Entries taken from a collection

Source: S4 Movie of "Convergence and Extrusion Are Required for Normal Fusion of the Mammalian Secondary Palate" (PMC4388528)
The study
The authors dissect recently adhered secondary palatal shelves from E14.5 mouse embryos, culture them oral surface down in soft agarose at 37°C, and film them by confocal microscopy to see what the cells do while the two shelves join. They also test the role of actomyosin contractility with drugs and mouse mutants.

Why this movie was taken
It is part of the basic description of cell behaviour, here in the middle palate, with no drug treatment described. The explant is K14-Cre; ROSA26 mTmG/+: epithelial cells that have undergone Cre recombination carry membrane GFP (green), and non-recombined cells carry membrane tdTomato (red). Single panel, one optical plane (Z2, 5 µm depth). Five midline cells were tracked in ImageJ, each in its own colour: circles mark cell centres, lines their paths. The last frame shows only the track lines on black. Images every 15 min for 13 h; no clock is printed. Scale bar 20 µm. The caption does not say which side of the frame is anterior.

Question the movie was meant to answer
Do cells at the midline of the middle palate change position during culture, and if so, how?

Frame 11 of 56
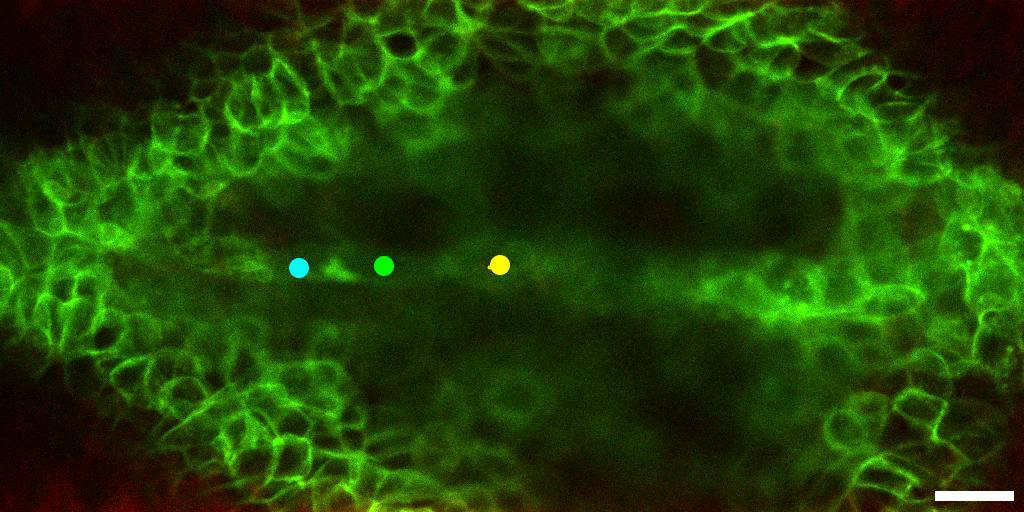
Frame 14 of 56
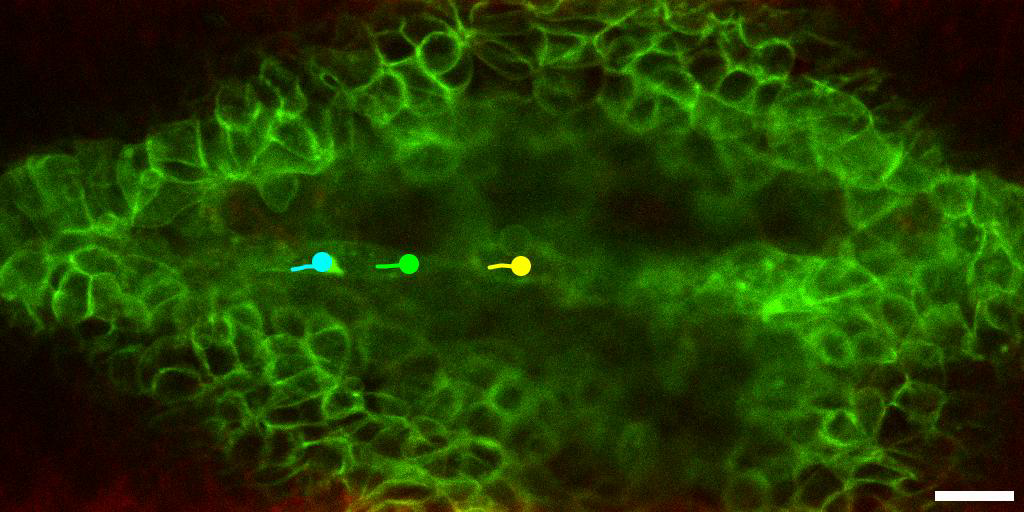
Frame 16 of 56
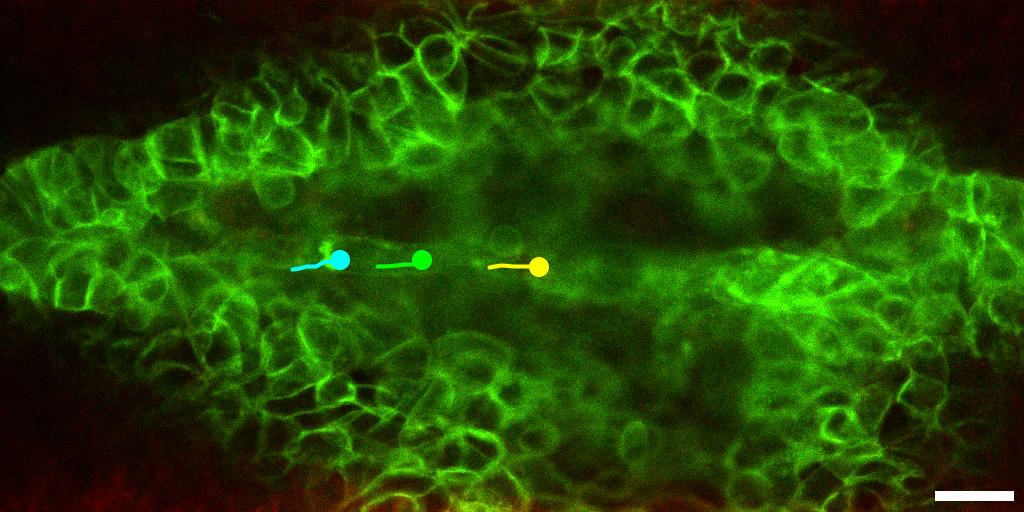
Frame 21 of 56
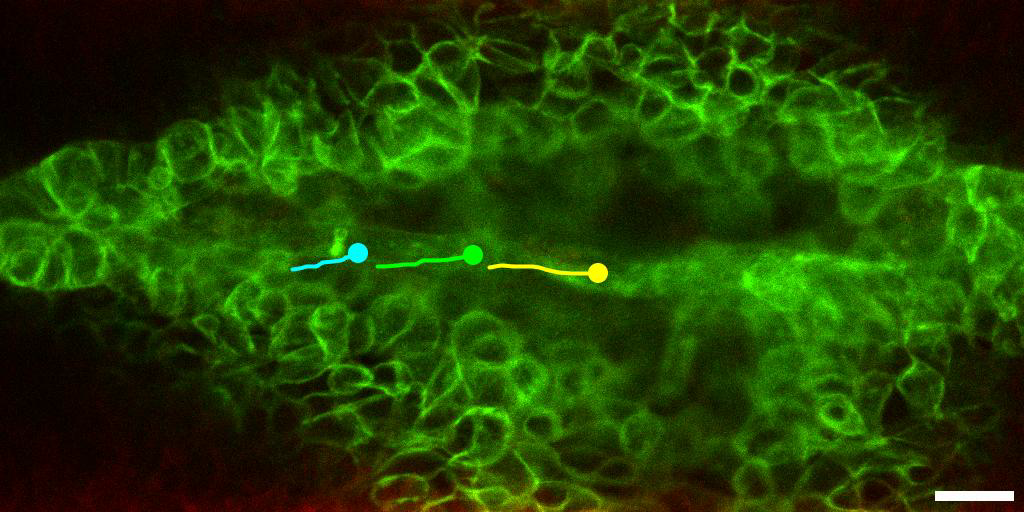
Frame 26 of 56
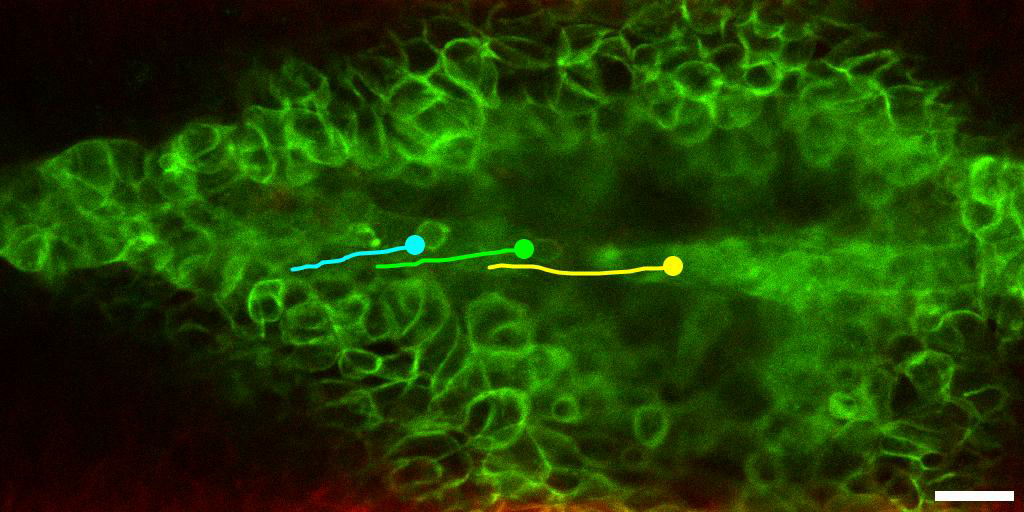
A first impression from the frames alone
Midline flow is one-way, from the end where the flanks zip together toward the wider end. Seen: the epithelial rim changes from a rounded oval to a long narrow V at the rear, where the two flanks meet in a narrow double row. All five tracked cells travel away from that V toward the broader rim, and none goes the other way. Flanks beside the tracked cells close while the cells move lengthwise. Convergence as such fits a contractility study of fusion. What the background does not explain is the strict polarity and its match to the geometry of closure. Inference: progressive closure from one end could squeeze or displace midline cells along the seam, so zipper direction would set flow direction. Rising of a curved sheet through the plane could produce part of the apparent closure.

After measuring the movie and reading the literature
Midline palate cells glide toward the unfused end
In one mouse palate explant, five of five tracked surface cells glide along the joining line away from the narrow end toward the still open end, as the paper itself reports, but their speed does not rise and fall with the narrowing of the groove, so the idea that closure squeezes them along is not supported.

The cause of this flow is untested: no force, protrusion or perturbation data exist for it, and only one middle-palate explant was filmed. What can be seen follows.

The two palatal shelves meet along a groove, and a few superficial epithelial cells travel along its floor. Five of five tracked cells move the same way, in 130 of 130 steps (128 after removing flank motion), covering 30-122 µm at 8.5-17 µm/h. Matching streaks appear in the unannotated pixels, so the tracks are not hand-placement error or drift.

The authors already report this. Their text says that in a few cases middle-palate cells migrate on the oral surface toward the posterior unfused part, citing this movie, and the legend calls such events occasional. The right side is therefore posterior and open (inference from that text). The polarity that looked unexplained is the authors' own description.

The observation needs trimming. Among 169 automatically linked midline features, 28 go right, 10 left and 131 are slow; the rightward bias is strong mid-frame and absent at the far end. A bright far-end body even shifts left briefly. Part of the oval-to-V change is field slide and refocusing in frames 1-9. After that the rear does narrow, mainly through the lower flank, and later re-widens in this plane.

Does closure squeeze the cells along? If so, speed should follow closure. It does not: rear closure fades to zero while the remaining tracked cells move at 16-26 µm/h, a correlation of -0.66, which survives dropping blue (-0.51). But that is a shared time trend, not frame-by-frame opposition. Detrended within cells it is 0.04, and in first differences 0.11. Green even speeds up with closure (rho 0.43) and is slower in its second half; red is unchanged; cyan, blue and yellow are faster. Distances between cells change in both directions. So there is no support for squeezing, and only weak evidence against it. Cells crawling or being pulled past slower neighbours is my preferred reading, at about even odds.

Other movies cannot settle it. None is middle palate, and 0 of 4 opened show a comparable stream. The anterior rose diagram leans anteriorly, toward that region's open side, which keeps a closure-linked bias possible. On single shelves, medial-edge cells migrate both anteriorly and posteriorly away from cleared mesenchyme, so axial movement does not require two shelves pressing together.

Conclusion: a real, already published polarity in one explant; the proposed zipper-squeeze cause is not supported here, nor excluded.

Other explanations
1. Squeeze or zipper pressure drives the flow (first reader), about 25%. FOR: flow points away from the narrow end; green's speed rises with closure (rho 0.43); Fig 1L (anterior palate) shows epithelial displacement only between medial and anterior, that region's open side. AGAINST: no positive coupling over all cells, raw or detrended; continued motion after in-plane closure stalls. A steady, delayed or out-of-plane squeeze is not excluded.
2. Plane change: a tilted surface passing through Z2 makes features seem to travel, about 12%. FOR: focus changes early, dimming and rear re-widening late. AGAINST: compact features persist over many frames. It likely adds to apparent closure.
3. Loose or extruded cells carried along, about 10%. FOR: rounded superficial bodies over slow texture. AGAINST: slow, persistent motion for hours.
4. Whole-tissue drift, under 3%. FOR: frames 1-9 slide; +2 px/frame in frames 21-33. AGAINST: subtraction leaves 8.5-17 µm/h in 5 of 5 cells.

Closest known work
PMC4388528 (source, passages opened): nearest; same movie, same direction toward the posterior unfused part. Left as new: only the closure-versus-speed comparison and the count of slow or opposite midline features, both from one explant.
PMC6562562 (passages opened): on unpaired K14-GFP shelves, MEE at the anterior edge of exposed mesenchyme moves anteriorly and at the posterior edge posteriorly; ROCK inhibitor disturbs the migration. Same: axial migration away from a cleared region. Differs: medial edge face, single shelf, so no squeezing between shelves; mesenchymal pushing is mentioned as a possible contributor.
PMC9188751 (passages opened): streaming MES trails with pulsatile actomyosin. Same: collective streaming. Differs: oral/nasal direction, deep seam, later stage.
PMC7008250 (search abstract only, not opened): neural tube zippering; a moving fusion point, not a cell stream on a groove floor.

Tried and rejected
Drift as the cause of the tracks (rejected by flank subtraction). Inverse timing of speed and closure as per-frame evidence (withdrawn: vanishes after detrending and in first differences). Uniform stretching of the stream (not found; spacing mixed). Midline PIV as a flow measure (near zero despite a working control). Spliced or repeated frames: none seen except the final black frame. First combined PIV script gave no output and was rerun in parts. S1, S5, S6, S10 as replicates: wrong region or unknown orientation. Lag search for delayed squeeze: negative at all lags, but subject to the same time trend.

● EXERCISE DESCRIPTION:
Leave the pictures aside and give every entry above again word for word.

● RESPONSE:
Source: S4 Movie of "Convergence and Extrusion Are Required for Normal Fusion of the Mammalian Secondary Palate" (PMC4388528)
The study
The authors dissect recently adhered secondary palatal shelves from E14.5 mouse embryos, culture them oral surface down in soft agarose at 37°C, and film them by confocal microscopy to see what the cells do while the two shelves join. They also test the role of actomyosin contractility with drugs and mouse mutants.

Why this movie was taken
It is part of the basic description of cell behaviour, here in the middle palate, with no drug treatment described. The explant is K14-Cre; ROSA26 mTmG/+: epithelial cells that have undergone Cre recombination carry membrane GFP (green), and non-recombined cells carry membrane tdTomato (red). Single panel, one optical plane (Z2, 5 µm depth). Five midline cells were tracked in ImageJ, each in its own colour: circles mark cell centres, lines their paths. The last frame shows only the track lines on black. Images every 15 min for 13 h; no clock is printed. Scale bar 20 µm. The caption does not say which side of the frame is anterior.

Question the movie was meant to answer
Do cells at the midline of the middle palate change position during culture, and if so, how?

Frame 11 of 56
Frame 14 of 56
Frame 16 of 56
Frame 21 of 56
Frame 26 of 56
A first impression from the frames alone
Midline flow is one-way, from the end where the flanks zip together toward the wider end. Seen: the epithelial rim changes from a rounded oval to a long narrow V at the rear, where the two flanks meet in a narrow double row. All five tracked cells travel away from that V toward the broader rim, and none goes the other way. Flanks beside the tracked cells close while the cells move lengthwise. Convergence as such fits a contractility study of fusion. What the background does not explain is the strict polarity and its match to the geometry of closure. Inference: progressive closure from one end could squeeze or displace midline cells along the seam, so zipper direction would set flow direction. Rising of a curved sheet through the plane could produce part of the apparent closure.

After measuring the movie and reading the literature
Midline palate cells glide toward the unfused end
In one mouse palate explant, five of five tracked surface cells glide along the joining line away from the narrow end toward the still open end, as the paper itself reports, but their speed does not rise and fall with the narrowing of the groove, so the idea that closure squeezes them along is not supported.

The cause of this flow is untested: no force, protrusion or perturbation data exist for it, and only one middle-palate explant was filmed. What can be seen follows.

The two palatal shelves meet along a groove, and a few superficial epithelial cells travel along its floor. Five of five tracked cells move the same way, in 130 of 130 steps (128 after removing flank motion), covering 30-122 µm at 8.5-17 µm/h. Matching streaks appear in the unannotated pixels, so the tracks are not hand-placement error or drift.

The authors already report this. Their text says that in a few cases middle-palate cells migrate on the oral surface toward the posterior unfused part, citing this movie, and the legend calls such events occasional. The right side is therefore posterior and open (inference from that text). The polarity that looked unexplained is the authors' own description.

The observation needs trimming. Among 169 automatically linked midline features, 28 go right, 10 left and 131 are slow; the rightward bias is strong mid-frame and absent at the far end. A bright far-end body even shifts left briefly. Part of the oval-to-V change is field slide and refocusing in frames 1-9. After that the rear does narrow, mainly through the lower flank, and later re-widens in this plane.

Does closure squeeze the cells along? If so, speed should follow closure. It does not: rear closure fades to zero while the remaining tracked cells move at 16-26 µm/h, a correlation of -0.66, which survives dropping blue (-0.51). But that is a shared time trend, not frame-by-frame opposition. Detrended within cells it is 0.04, and in first differences 0.11. Green even speeds up with closure (rho 0.43) and is slower in its second half; red is unchanged; cyan, blue and yellow are faster. Distances between cells change in both directions. So there is no support for squeezing, and only weak evidence against it. Cells crawling or being pulled past slower neighbours is my preferred reading, at about even odds.

Other movies cannot settle it. None is middle palate, and 0 of 4 opened show a comparable stream. The anterior rose diagram leans anteriorly, toward that region's open side, which keeps a closure-linked bias possible. On single shelves, medial-edge cells migrate both anteriorly and posteriorly away from cleared mesenchyme, so axial movement does not require two shelves pressing together.

Conclusion: a real, already published polarity in one explant; the proposed zipper-squeeze cause is not supported here, nor excluded.

Other explanations
1. Squeeze or zipper pressure drives the flow (first reader), about 25%. FOR: flow points away from the narrow end; green's speed rises with closure (rho 0.43); Fig 1L (anterior palate) shows epithelial displacement only between medial and anterior, that region's open side. AGAINST: no positive coupling over all cells, raw or detrended; continued motion after in-plane closure stalls. A steady, delayed or out-of-plane squeeze is not excluded.
2. Plane change: a tilted surface passing through Z2 makes features seem to travel, about 12%. FOR: focus changes early, dimming and rear re-widening late. AGAINST: compact features persist over many frames. It likely adds to apparent closure.
3. Loose or extruded cells carried along, about 10%. FOR: rounded superficial bodies over slow texture. AGAINST: slow, persistent motion for hours.
4. Whole-tissue drift, under 3%. FOR: frames 1-9 slide; +2 px/frame in frames 21-33. AGAINST: subtraction leaves 8.5-17 µm/h in 5 of 5 cells.

Closest known work
PMC4388528 (source, passages opened): nearest; same movie, same direction toward the posterior unfused part. Left as new: only the closure-versus-speed comparison and the count of slow or opposite midline features, both from one explant.
PMC6562562 (passages opened): on unpaired K14-GFP shelves, MEE at the anterior edge of exposed mesenchyme moves anteriorly and at the posterior edge posteriorly; ROCK inhibitor disturbs the migration. Same: axial migration away from a cleared region. Differs: medial edge face, single shelf, so no squeezing between shelves; mesenchymal pushing is mentioned as a possible contributor.
PMC9188751 (passages opened): streaming MES trails with pulsatile actomyosin. Same: collective streaming. Differs: oral/nasal direction, deep seam, later stage.
PMC7008250 (search abstract only, not opened): neural tube zippering; a moving fusion point, not a cell stream on a groove floor.

Tried and rejected
Drift as the cause of the tracks (rejected by flank subtraction). Inverse timing of speed and closure as per-frame evidence (withdrawn: vanishes after detrending and in first differences). Uniform stretching of the stream (not found; spacing mixed). Midline PIV as a flow measure (near zero despite a working control). Spliced or repeated frames: none seen except the final black frame. First combined PIV script gave no output and was rerun in parts. S1, S5, S6, S10 as replicates: wrong region or unknown orientation. Lag search for delayed squeeze: negative at all lags, but subject to the same time trend.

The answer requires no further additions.